_Study material_
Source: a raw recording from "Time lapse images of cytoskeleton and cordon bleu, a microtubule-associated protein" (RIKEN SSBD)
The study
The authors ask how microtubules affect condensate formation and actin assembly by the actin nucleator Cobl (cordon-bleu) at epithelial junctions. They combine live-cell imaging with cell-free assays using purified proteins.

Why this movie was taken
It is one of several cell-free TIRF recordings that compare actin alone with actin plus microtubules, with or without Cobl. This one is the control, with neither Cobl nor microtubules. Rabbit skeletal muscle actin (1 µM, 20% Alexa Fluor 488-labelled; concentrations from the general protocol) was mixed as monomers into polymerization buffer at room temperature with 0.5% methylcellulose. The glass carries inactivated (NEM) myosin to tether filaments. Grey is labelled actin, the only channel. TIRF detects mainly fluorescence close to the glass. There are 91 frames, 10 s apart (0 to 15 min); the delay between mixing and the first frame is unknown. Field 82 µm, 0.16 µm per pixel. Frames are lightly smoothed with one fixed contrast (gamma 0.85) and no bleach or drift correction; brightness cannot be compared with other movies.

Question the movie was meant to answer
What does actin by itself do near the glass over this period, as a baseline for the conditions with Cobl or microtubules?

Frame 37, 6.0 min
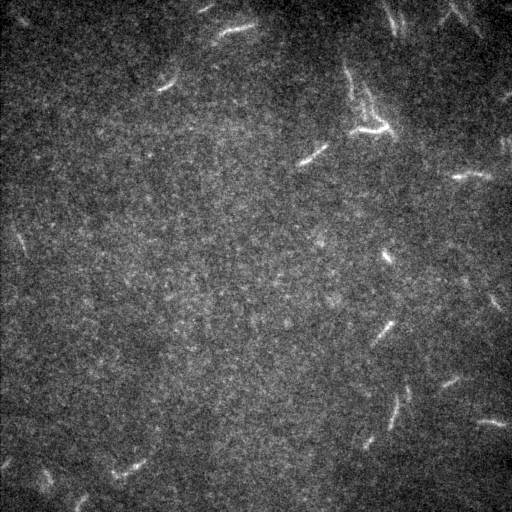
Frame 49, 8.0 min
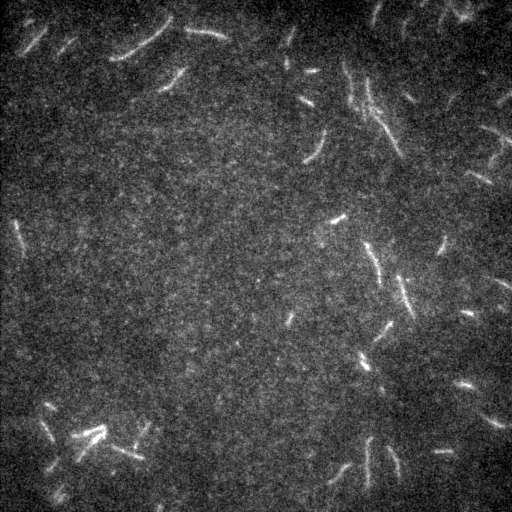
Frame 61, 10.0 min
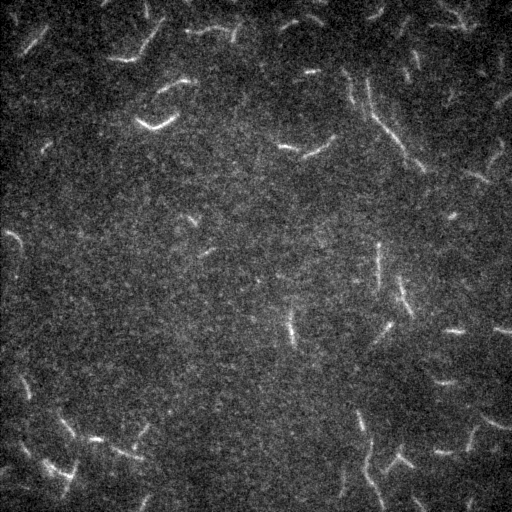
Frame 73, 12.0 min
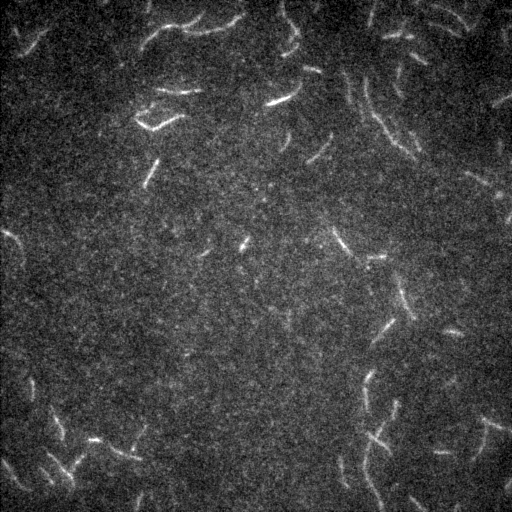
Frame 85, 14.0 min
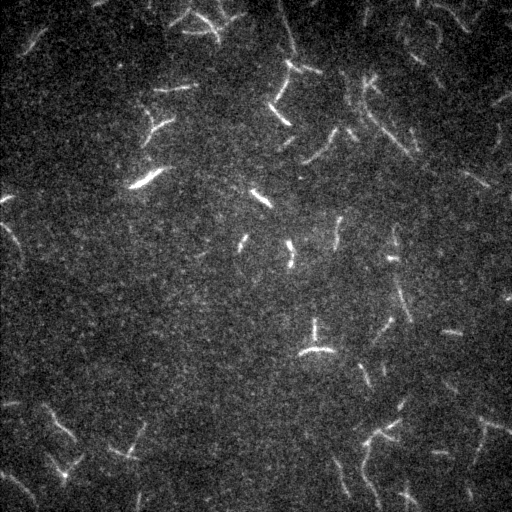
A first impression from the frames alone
Elongation stops while filament delivery to the glass continues. Seen: held filaments gained roughly 0.6 µm per minute at 4-7 min, then kept nearly constant length to 15 min. Bright newcomers also barely lengthen. Known: 1 µM actin should add about 1.5 µm per minute until monomer nears about 0.1 µM. Inference: monomer is low, ends are blocked or photodamaged, or assembly in solution used up the pool unseen. Because newcomers stall too, damage accumulated at the glass is not enough on its own. The notes report that the other controls still elongated at 15 min, so something may differ in this chamber.

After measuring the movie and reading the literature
Held actin filaments barely lengthen after eight minutes
In one chamber of pure actin, most filaments held on the glass keep nearly the same length from about 8 to 15 minutes, but two of four other chambers show the same near-stall and the cause was not tested.

The tests that would settle the cause, measuring free monomer, adding fresh monomer, or imaging an unexposed field, cannot be run on these movies. What follows separates what is seen from what is guessed.

Seen: actin filaments held on the glass in this control barely lengthen late in the recording. Across 24 filaments the median rate is 0.04 µm/min (CI -0.10 to 0.14), with about 3 of 24 above 0.25. In hand-placed kymographs 8 of 11 stay within ±0.11 µm/min; three noisy ones do not. The same measurement reads artificial filaments growing at 0.3 or 0.6 correctly, but is at its limit at 0.1 and was not tested above 0.6. Published constants give about 1.6 µm/min at 1 µM (calculated).

Less secure: that growth was faster before and then stopped. The early rate is 0.25 (0.10 to 0.32) from five filaments, its interval overlapping the late one; the reader's 0.6 is not confirmed beyond individual filaments (one track). An earlier, noisier tracking gave 0.36 µm/min (n=9, interval including zero) at frames 61-72, against the stall.

Not special to this chamber: held filaments are equally slow in control 2 (n=9) and in one Cobl plus microtubule chamber (n=11). They grow slowly in control 1 (0.21, n=32) and one microtubule chamber (0.18, n=35). So two of four opened chambers repeat the near-stall, and the claim that other controls still elongate holds for one of two.

Possibly special: mobile or newly landed filaments stay near 3 µm from frame 26 here, while their length rises in the four others. But this class re-counts pivoting filaments, strict landings are few, and controls 1 and 2 are almost flat in their last six minutes. Total filament length at the glass slows here and rises in both controls. Delivery continues, at 3.7 falling to 2.0 per minute, with small counts.

Untested cause: low competent actin or early approach to steady state is my leading guess (0.4). Arrest at the glass by tether or light, and length-selective landing, are each about 0.25. I therefore withdraw the stronger statement that solution filaments stopped growing. The reader's argument that stalled newcomers exclude glass-side damage as sufficient is not established, because newcomers were followed only briefly and length-selective landing remains open.

Nearest opened paper: PMC4375888, which describes pauses of tethered filaments and light effects. Little is left as new. The source paper could not be read. This is a useful caution about slow elongation in this assay, of low general interest.

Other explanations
(1) Local arrest at the glass by NEM-myosin contacts or photodamage, about 0.25. For: held filaments also near zero in ctrl2 and Cobl+MT1 while their mobile/new class lengthens; long-held filaments lose 17-45% of brightness, so they receive damaging light; tether-dependent pauses are published. Against: mobile/new lengths are constant too, but re-counting weakens this.
(2) Length-selective landing or capture, about 0.25. For: the class approaches 3-4 µm in all five chambers, with ctrl1 and ctrl2 nearly flat late, and Cobl+MT1 strict landings fall 2.80, 2.58, 2.28. Against: slopes from frame 26 are positive in the other four. It explains arrivals, not held filaments, so it would have to act with rival 1.
(3) Optical or analysis effect as the main cause, about 0.1: bleached ends, ends out of the TIRF layer, rejection of fast growers. For: F2's dim tail drops below threshold. Against: sharp edges, correct readings of simulated bleaching filaments, constant bright newcomers F9 and F10 (only 1.5-2.5 min).

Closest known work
PMC4375888 (Crevenna et al. 2015 eLife; opened in passages) is nearest. Same: single actin filaments on NEM-myosin in TIRF; pauses at ends; says earlier TIRF work (Kuhn & Pollard 2005, Fujiwara 2007) saw pauses and called them artefacts; discusses light-induced dimerization (Niedermayer 2012). Differs: barbed ends on NEM-myosin elongated normally (11 per µM per s) with occasional pauses. Left over here: near-zero growth of most held filaments in three of five chambers, which may be preparation quality. PMC10216264 (opened in passages): normal elongation about 36 nm/s; passages read cover PEG, BSA and sucrose, not methylcellulose. Kuhn & Pollard, Fujiwara and Niedermayer were not opened.

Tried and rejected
Skeleton tracking set aside as noisy (tracks fragment on contact or rotation); its frames 61-72 value (0.36, n=9) goes against a stall and is reported above. Strict landing lengths too few in main and mixed with surface spots in ctrl2. Background as a monomer gauge rejected: bleaching. Cobl+MT1 late total length unusable (crowding breaks segmentation; -98 µm/min). Main against other chambers, held rates, uncorrected, one chamber each: ctrl1 p=0.004, MT1 p=0.06, ctrl2 p=0.60, Cobl+MT1 p=0.72. Synthetic non-growing dim filaments exceeded 0.25 in up to 17%, so main's 3 of 24 may be noise.
Raw data: light smoothing and fixed contrast apply; no projection in time was used for lengths. The kymograph takes the brightest pixel across a 9- or 11-pixel band, which can pick up a neighbour (F8, F9 touch each other) but was run the same way on synthetic filaments. Frame-to-frame differences are steady, so no sign of repeated or spliced frames; few pixels saturate (27-280 per sampled frame).

_Directions for this task_
Please give back the records exactly as written, beginning at the first line and including the line that holds "Why this movie was taken" as the last.

_Solved problem_
Source: a raw recording from "Time lapse images of cytoskeleton and cordon bleu, a microtubule-associated protein" (RIKEN SSBD)
The study
The authors ask how microtubules affect condensate formation and actin assembly by the actin nucleator Cobl (cordon-bleu) at epithelial junctions. They combine live-cell imaging with cell-free assays using purified proteins.

Why this movie was taken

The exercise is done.